**Exercise brief:** From the first line to the last, restate the material word for word; pictures stay out.

**Information given:**

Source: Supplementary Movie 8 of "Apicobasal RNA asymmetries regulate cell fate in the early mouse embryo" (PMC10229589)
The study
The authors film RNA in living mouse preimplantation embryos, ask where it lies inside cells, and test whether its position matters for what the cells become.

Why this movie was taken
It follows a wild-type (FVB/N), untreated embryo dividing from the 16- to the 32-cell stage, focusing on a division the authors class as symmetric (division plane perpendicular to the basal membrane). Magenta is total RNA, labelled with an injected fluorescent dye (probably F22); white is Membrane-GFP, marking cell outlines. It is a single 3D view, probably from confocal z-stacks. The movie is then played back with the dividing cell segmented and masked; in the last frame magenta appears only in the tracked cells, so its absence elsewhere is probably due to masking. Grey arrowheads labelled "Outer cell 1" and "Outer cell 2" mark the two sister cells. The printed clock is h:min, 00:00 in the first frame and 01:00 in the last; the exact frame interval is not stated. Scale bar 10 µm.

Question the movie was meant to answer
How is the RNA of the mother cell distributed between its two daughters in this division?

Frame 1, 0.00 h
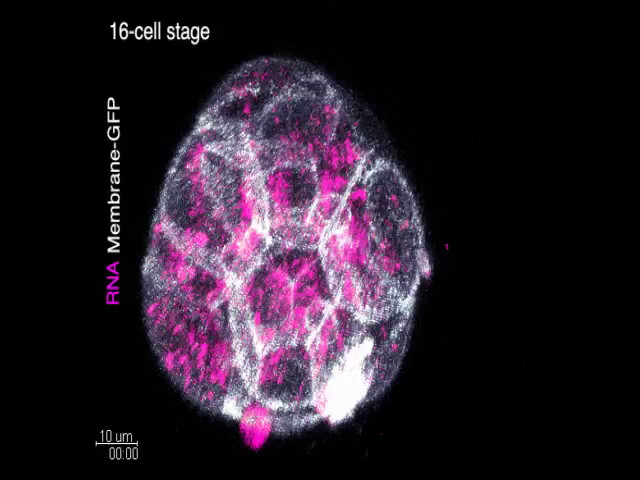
This is a compacted mouse embryo at the 16-cell stage, when position begins to separate two lineages. Outer cells have a contact-free apical surface and a basolateral side pressed against neighbours, and generally become trophectoderm; enclosed cells mostly form the inner cell mass. A division that separates apical from basal halves can give daughters different fates, whereas a plane perpendicular to the basal membrane should give both sisters some apical surface and some basal cytoplasm. The movie asks whether RNA is then shared evenly too.

The blastomeres are tightly packed, with Membrane-GFP tracing long shared contacts under a smooth outer contour. RNA is unevenly placed within cells: it forms clumps in the cytoplasm around darker, rounded areas that are probably nuclei. In one large outer cell, dense RNA lies along the side facing the embryo's interior, with sparser foci toward the free surface, fitting the basal enrichment reported for outer cells at this stage. Another outer cell has RNA scattered throughout and no clear nuclear void, so it may be entering mitosis, though overlapping depths in this view could hide a nucleus. No cleavage furrow is evident, and the mother cell is not yet marked. The intensely bright bodies at the margin are probably polar bodies or fragments.

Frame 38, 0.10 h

**Answer box:**
Source: Supplementary Movie 8 of "Apicobasal RNA asymmetries regulate cell fate in the early mouse embryo" (PMC10229589)
The study
The authors film RNA in living mouse preimplantation embryos, ask where it lies inside cells, and test whether its position matters for what the cells become.

Why this movie was taken
It follows a wild-type (FVB/N), untreated embryo dividing from the 16- to the 32-cell stage, focusing on a division the authors class as symmetric (division plane perpendicular to the basal membrane). Magenta is total RNA, labelled with an injected fluorescent dye (probably F22); white is Membrane-GFP, marking cell outlines. It is a single 3D view, probably from confocal z-stacks. The movie is then played back with the dividing cell segmented and masked; in the last frame magenta appears only in the tracked cells, so its absence elsewhere is probably due to masking. Grey arrowheads labelled "Outer cell 1" and "Outer cell 2" mark the two sister cells. The printed clock is h:min, 00:00 in the first frame and 01:00 in the last; the exact frame interval is not stated. Scale bar 10 µm.

Question the movie was meant to answer
How is the RNA of the mother cell distributed between its two daughters in this division?

Frame 1, 0.00 h
This is a compacted mouse embryo at the 16-cell stage, when position begins to separate two lineages. Outer cells have a contact-free apical surface and a basolateral side pressed against neighbours, and generally become trophectoderm; enclosed cells mostly form the inner cell mass. A division that separates apical from basal halves can give daughters different fates, whereas a plane perpendicular to the basal membrane should give both sisters some apical surface and some basal cytoplasm. The movie asks whether RNA is then shared evenly too.

The blastomeres are tightly packed, with Membrane-GFP tracing long shared contacts under a smooth outer contour. RNA is unevenly placed within cells: it forms clumps in the cytoplasm around darker, rounded areas that are probably nuclei. In one large outer cell, dense RNA lies along the side facing the embryo's interior, with sparser foci toward the free surface, fitting the basal enrichment reported for outer cells at this stage. Another outer cell has RNA scattered throughout and no clear nuclear void, so it may be entering mitosis, though overlapping depths in this view could hide a nucleus. No cleavage furrow is evident, and the mother cell is not yet marked. The intensely bright bodies at the margin are probably polar bodies or fragments.

Frame 38, 0.10 h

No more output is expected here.